Chan agreed that no one party gets all the blame for Yellow's collapse but Zollars and his management team deserve some credit because his merger destroyed the company's core competitive advantages and the shareholder's value.

According to Chan, subsequent administrations also bear responsibility for the situation after Zollars. He noted that these administrations failed to effectively implement multiple changes aimed at integrating the acquired companies under Yellow's leadership. Moreover, they didn't effectively work with the union nor did they anticipate a change in rhetoric and leadership style that would be brought on by Teamsters General Secretary Sean O'Brien.

Atkins told IBT the downfall of Yellow was a long time coming but happened relatively quickly. In May, the company said that it was advancing in its efforts to execute a turnaround through the implementation of its One Yellow plan, which, in his opinion, had the potential to succeed. Then, in June and July, Yellow said it was running out of cash and couldn't make a deal with the Teamsters that would allow it to get another loan. Next, news emerged Yellow had lost up to 80% of its business and that it would soon be liquidating.

In 2020, the company received a $700 million loan from the federal government under a federal coronavirus pandemic relief program placed the company under partial ownership by U.S. taxpayers. In 2021 and 2022, Chan said, Yellow was doing relatively well in what was a peak earnings environment for the transportation industry. Nevertheless, the age of its fleet and its debt servicing kept it from keeping up with its competitors.

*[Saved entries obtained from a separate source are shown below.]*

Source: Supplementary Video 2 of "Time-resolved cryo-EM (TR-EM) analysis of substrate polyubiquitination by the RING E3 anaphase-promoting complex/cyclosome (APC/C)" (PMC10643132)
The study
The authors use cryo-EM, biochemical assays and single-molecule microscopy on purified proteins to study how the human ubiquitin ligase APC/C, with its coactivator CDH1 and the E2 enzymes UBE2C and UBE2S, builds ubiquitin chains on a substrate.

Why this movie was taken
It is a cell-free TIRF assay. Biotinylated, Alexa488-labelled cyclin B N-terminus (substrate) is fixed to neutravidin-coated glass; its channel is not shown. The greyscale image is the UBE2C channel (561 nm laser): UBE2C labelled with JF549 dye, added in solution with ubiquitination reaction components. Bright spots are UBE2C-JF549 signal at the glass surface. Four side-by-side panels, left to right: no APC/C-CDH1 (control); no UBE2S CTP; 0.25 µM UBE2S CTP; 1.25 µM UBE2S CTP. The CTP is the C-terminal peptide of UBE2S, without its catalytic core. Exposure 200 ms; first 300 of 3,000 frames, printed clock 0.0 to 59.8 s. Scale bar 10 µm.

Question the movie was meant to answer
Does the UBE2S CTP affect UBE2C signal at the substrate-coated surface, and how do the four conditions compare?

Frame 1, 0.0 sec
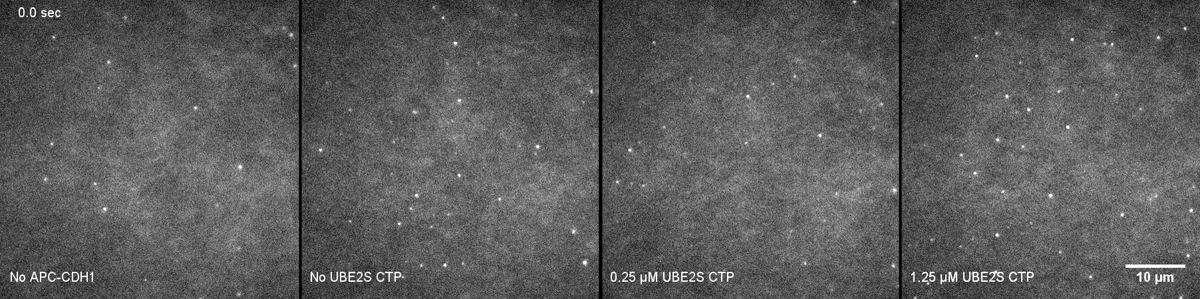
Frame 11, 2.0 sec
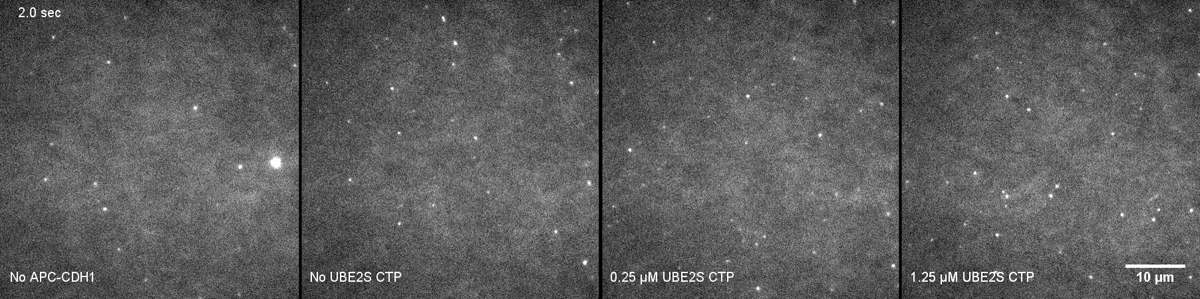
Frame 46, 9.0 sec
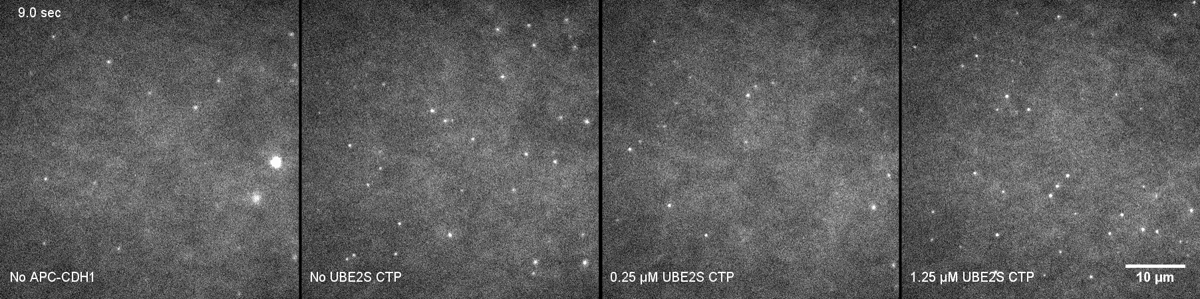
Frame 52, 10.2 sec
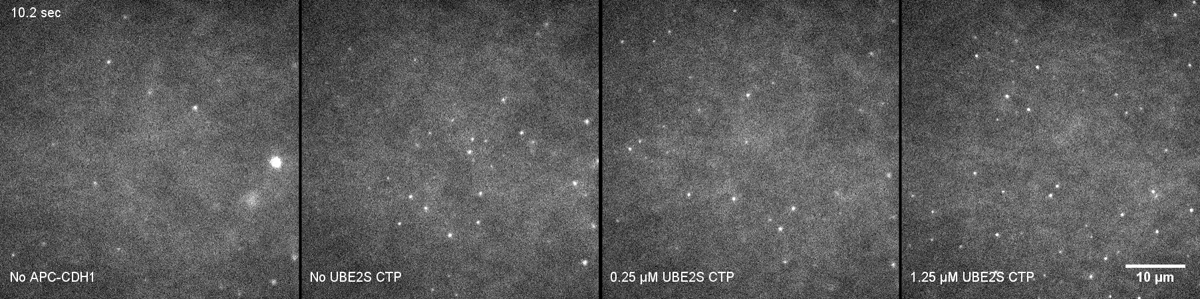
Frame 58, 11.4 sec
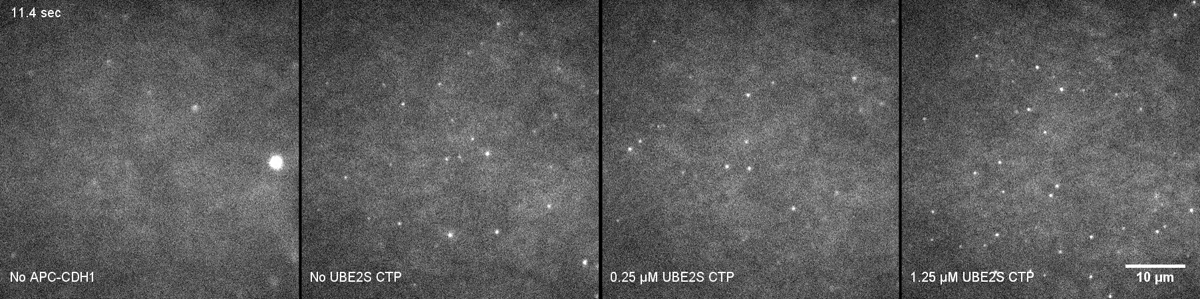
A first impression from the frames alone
Brief UBE2C arrivals halve with CTP at both doses, while long occupancy keeps rising with dose. By the notes' counts, new visits away from long-held sites fall from about 57 per second without CTP to 28 and 27 at the two doses. Mean occupancy does not follow: about 22, 25 and 41. Sites held over 10 s number about 3, 14 and 27. A simple effect on UBE2C release should lengthen stays without halving arrivals. Arrivals look already saturated at 0.25 µM while persistence is not, so two effects may be present. Inference: CTP could suppress a short-lived docking mode and separately stabilise a longer one, or convert repeated short visits into merged occupancy. The plain alternative is a lower density of active APC/C-CDH1 on both CTP surfaces.

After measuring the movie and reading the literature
Peptide: fewer brief enzyme visits, more long ones
In one imaged field per condition, visits of the enzyme UBE2C lasting under 0.7 seconds are about half as many with the helper peptide at either dose, while visits of two seconds or more are more common and clearly so only at the higher dose; whether the peptide or a difference between chambers causes this is untested.

UBE2C is the E2 that places the first ubiquitins on APC/C substrates. The authors ask whether the tail peptide of the second E2, UBE2S, helps UBE2C dock, and conclude that it raises docking events. The first reader saw brief arrivals halve while long stays increase.

There is one field per condition. No replicate field, APC/C count or peptide mutant is available, so cause cannot be tested here.

The counts hold. Brief arrivals run 54.9, 27.8 and 28.6 per second at 0, 0.25 and 1.25 µM peptide, against 2.7 without APC/C. Events of up to three frames number 3216, 1661 and 1732, lower in 16 of 16 blocks of the field at both doses. Spot brightness is matched and artificial spots are recovered equally.

Long stays need narrowing. At 1.25 µM, events of at least a second rise 2.5-fold (95% 1.6-4.2). At 0.25 µM the rise is 1.5-fold and not significant (0.9-2.5); no gain appears at 1-1.8 s, only from 2 s upward (84 against 31). Without peptide, stays of 2 s or more equal the APC/C-free control (31 and 28), and stays over 10 s are fewer than in that control (4 against 13). Nonspecific sticking is therefore a real part of long stays, and 0.25 µM is weak evidence.

Dwell time matters for the published conclusion. With no cutoff, peptide fields have fewer events than the no-peptide field; with a one-second cutoff they have more, in the order the paper plots. Published durations have almost nothing below half a second. I infer that sub-second visits were mostly left out; Methods state no cutoff.

Lower APC/C density alone cannot explain 1.25 µM, where brief and long events move in opposite directions. At 0.25 µM, lower density plus extra sticking could. Merging is unlikely, with about 26 brief visits lost per second against 1.4-2.9 slow ones gained, although some sites are revisited. Depletion within the minute is excluded by near-flat rates. I favour a chamber difference in brief visits combined with the known peptide effect. A peptide-sensitive short docking mode is the more interesting alternative; its parallel with the fall in partially raised APC/C on adding UBE2S is inference. The fast lifetime, near 0.2 s, is at the exposure limit.

The paper, the nearest known work, reports more events and plots longer durations. I did not find the loss of brief arrivals there or in my searches. The deciding step is to recount the authors' three full replicates without a dwell cutoff.

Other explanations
1. CTP suppresses a short docking mode and stabilises a longer one (about 20%). For: brief visits are APC/C-dependent and fall in 16 of 16 blocks at both doses; at 1.25 µM brief and long move in opposite directions; in Fig. 3b partial 'CRL up' falls from about 0.45 to 0.17 with UBE2S. Against: n=1 field, no mutant, Fig. 3b used full UBE2S rather than CTP, no gain at 1-1.8 s at 0.25 µM, and slow lifetimes overlap within error.

2. Brief visits merged or converted into long ones (about 8%). Against: about 26 brief visits per s lost for 1.4-2.9 slow gained; few gaps in long tracks (2.8-3.2% with CTP, 3.8% without). For: intensity CV of long tracks is slightly higher with CTP (0.12-0.13 vs 0.09-0.10), and long tracks recur at the same sites (306 tracks at 182 sites), so some rebinding occurs.

3. Detection, display or crowding artefact (about 5%). Against: equal amplitudes and equal recovery of injected spots. For: 0.25 µM long spots are slightly wider (sigma 1.25 vs 1.10-1.16).

4. Faster ubiquitination or substrate depletion with CTP (about 10%). Against: brief rates are nearly flat over the minute, and the parallel gel shows no obvious acceleration by CTP (by eye). For: delay from mixing to frame 1 is not stated; added Ub could lengthen APC/C binding.

5. Long stays are glass sticking. Sufficient for the no-CTP panel, possible for part of the 0.25 µM excess, unlikely for 1.25 µM (137 vs 28 at >=2 s).

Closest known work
Nearest: PMC10643132 (source; opened). Same assay; reports more UBE2C events with CTP and plots longer durations. Left as new: the fall in sub-0.7 s visits and the dependence of the CTP effect's sign on dwell cutoff, in one field per condition.

PMC8764033 (opened, passages only): single-molecule dwell times of degron ligands on immobilised yeast APC/C. Differs: substrate off-rates, not E2; no CTP in the passages read.

PMC5717348 (review; opened, passages only): UBE2C binding depends on a coactivator-driven shift of the catalytic module; UBE2S binding does not. Differs: no single-molecule E2 kinetics in the passages read.

PMC12169662 (opened, passages only): APC11 RING inhibitors; UBE2S uses a surface distinct from UBE2C. Differs: no CTP, no dwell data in the passages read.

PMC5482060 (abstract only): apparent residence times depend on acquisition and sampling bias, the general form of the cutoff point.

Not read: Lu 2015, PMC4449139 (not in the collection), and the 2020 paper on UBE2S activating UBE2C priming (not returned). Both remain leads.

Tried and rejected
- Repeated frames, background change: none.
- Noise peaks as brief events: rejected by inverted contrast and threshold sweep.
- Mobile spots broken into one-frame tracks: no pair excess at 6-20 px at lag 1; mild excess at 4-6 px without CTP (56 seen, 35 expected), too small to matter.
- Display scaling, focus, crowding: rejected.
- Depletion during the movie: brief rates nearly flat.
- One hot region of the field: rejected; brief deficit in 16 of 16 blocks.
- Density difference alone: rejected at 1.25 µM; NOT firmly rejected at 0.25 µM, where sticking could supply the long excess.
- My own earlier claim that all visits over a second rise at both doses: narrowed; at 0.25 µM the gain appears only at >=2 s.
- Merging of brief visits: not supported by numbers or gaps.
- Counting active APC/C from repeat visits: excess returns too few (0.03-0.07 per visit).

Chan said he did not blame the Teamsters for saying enough is enough. The union made repeated concessions to the company in the past which they were told would be temporary when Yellow got back in order. The company never made good on those promises. Management, he said, should have worked better with its union and Teamsters leadership.

As for what comes next, both Atkins and Chan closed the door on Yellow somehow getting back into business. While Chapter 11 bankruptcy is not an outright liquidation event like Chapter 7 bankruptcy, Yellow will only exist as a skeleton operation selling what it has of value to satisfy its creditors.

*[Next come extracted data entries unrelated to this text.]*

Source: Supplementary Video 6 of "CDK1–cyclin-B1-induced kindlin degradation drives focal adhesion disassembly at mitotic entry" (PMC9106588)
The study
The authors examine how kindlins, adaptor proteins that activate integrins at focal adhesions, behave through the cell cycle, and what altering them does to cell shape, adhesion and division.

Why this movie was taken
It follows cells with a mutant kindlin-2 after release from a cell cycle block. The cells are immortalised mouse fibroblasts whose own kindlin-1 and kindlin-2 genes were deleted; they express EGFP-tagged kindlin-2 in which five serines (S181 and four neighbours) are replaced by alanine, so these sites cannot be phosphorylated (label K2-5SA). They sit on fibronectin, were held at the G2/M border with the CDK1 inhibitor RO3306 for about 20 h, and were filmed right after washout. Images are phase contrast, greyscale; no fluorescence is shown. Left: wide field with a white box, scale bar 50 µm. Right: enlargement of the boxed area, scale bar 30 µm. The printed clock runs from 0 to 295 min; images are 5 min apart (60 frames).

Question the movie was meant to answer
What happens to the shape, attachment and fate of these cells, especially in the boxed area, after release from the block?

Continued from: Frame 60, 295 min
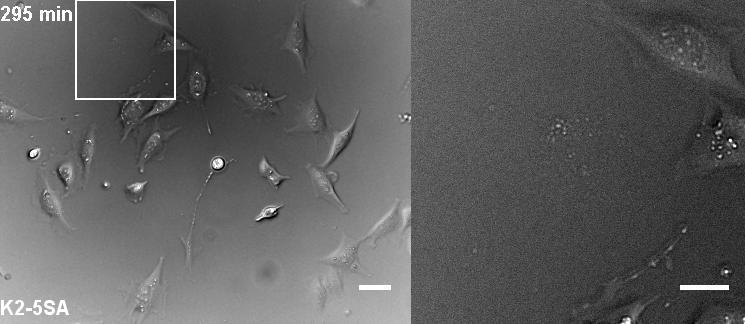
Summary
Adherent cells divide by weakening integrin adhesions while CDK1 drives the actomyosin cortex to round the body; remaining contacts then guide respreading. Here K2-5SA is the only kindlin supporting those integrins, and in the boxed cell rounding and release came apart. From 0 min this cell carried a bar 17–20 µm long, probably a metaphase plate, that turned through many angles over 20 min, then steadied. Its body rounded between about 40 and 60 min, but a thin, ruffling sheet some 75–90 µm across stayed spread around or beside it until 200 min. On that sheet the body stretched into a lens by 95–125 min, recontracted by 135–155 min, moved off-centre and was drawn back by 200 min. Cortical tension and edge adhesion probably kept competing, neither prevailing. I saw no furrow. At 205 min the sheet collapsed and the cell blebbed; by 250 min it was fragmenting, and by 275 min its remains had detached, leaving specks. Other cells varied: two rounded by 10–20 min and split at about 50 and 80 min into attached products, one split at 245 min, and several stayed round for an hour or more.

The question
The movie answers this partly. For the boxed cell, shape and fate are fairly clear: a late rounding of the body alone (40–60 min), repeated partial flattening (95–125 and 175–200 min), then blebbing, probably death, and detachment (205–275 min), without visible division. Lasting attachment is supported by the sheet's continuous, moving edge, though no adhesion marker is shown. Across the field, K2-5SA does not abolish rounding, probable division (around 50–95, 205–215 and 245–290 min) or reattachment, so the boxed cell is one outcome among several. In the study's wild-type kindlin-2 movie, the boxed cell is round by 5–10 min with no visible sheet left, divides at 30 min and has respread by about 80 min; in its other K2-5SA movie, a round cell body also stays on a spread sheet undivided through 195 min. These fit a release defect, but single cells, with no DNA or adhesion label and a long CDK1 block, do not prove that lost phosphorylation caused it, or the death.

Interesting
First, the boxed cell's thin periphery stayed spread and ruffled while its body was round (60–200 min). Integrin contacts and Rac activity may persist at the edge despite mitotic contraction. I am confident of the persistent sheet, unsure of the cause. Imaging paxillin, a Rac sensor and a cyclin B reporter together would test it.

Second, the probable plate rotated by some 50° every 5 min before the body rounded, then steadied. A flat cell may give astral microtubules poor cortical anchorage, and delayed chromosome alignment could lengthen mitosis; in HeLa cells, blocking the normal loss of adhesions before mitosis raises failed divisions (PMC6122981). My confidence in the rotation is moderate, since images are 5 min apart. Live H2B, tubulin and cyclin B reporters would decide, and would show whether the cell slipped before dying.

Third, division may end badly in survivors. One ball became two bodies at 205–215 min but looked like a single attached cell by 240 min, and another long-round ball became an attached spindle from 270 min without visibly splitting. Failed cytokinesis and slippage would each give a tetraploid cell; overlap of daughters could mimic the first. My confidence is low. A membrane label with H2B, and DNA content afterwards, would test it.

Chan said there is "almost no chance" of a revival as Yellow already closed shop and it would take a tremendous amount of energy, and money, to get it back open and running again.

Atkins and Chan said other truckers will stand to gain as Yellow was one of the largest companies. Atkins told IBT the move will further consolidate the trucking industry. Chan said it will be a "windfall" for others in the LTL space where everyone picks up more freight and can incrementally raise their prices.

Neither Chan nor Atkins were concerned with U.S. taxpayers losing out on the $700 million loan, which gave the US Department of the Treasury an about 30% ownership stake in the company. Chan said the treasury should be made whole as Yellow sells off its real estate — which still retains good value — and its other assets.

"I think there's a temptation to look at a major trucking bankruptcy, especially in a freight trough as a sign that economic conditions are deteriorating but I want to be very clear that this is very much company specific," Chan said. "This is something that has been 20 years coming. It's not an indication that the sky is falling and that we should be concerned about the underlying economy."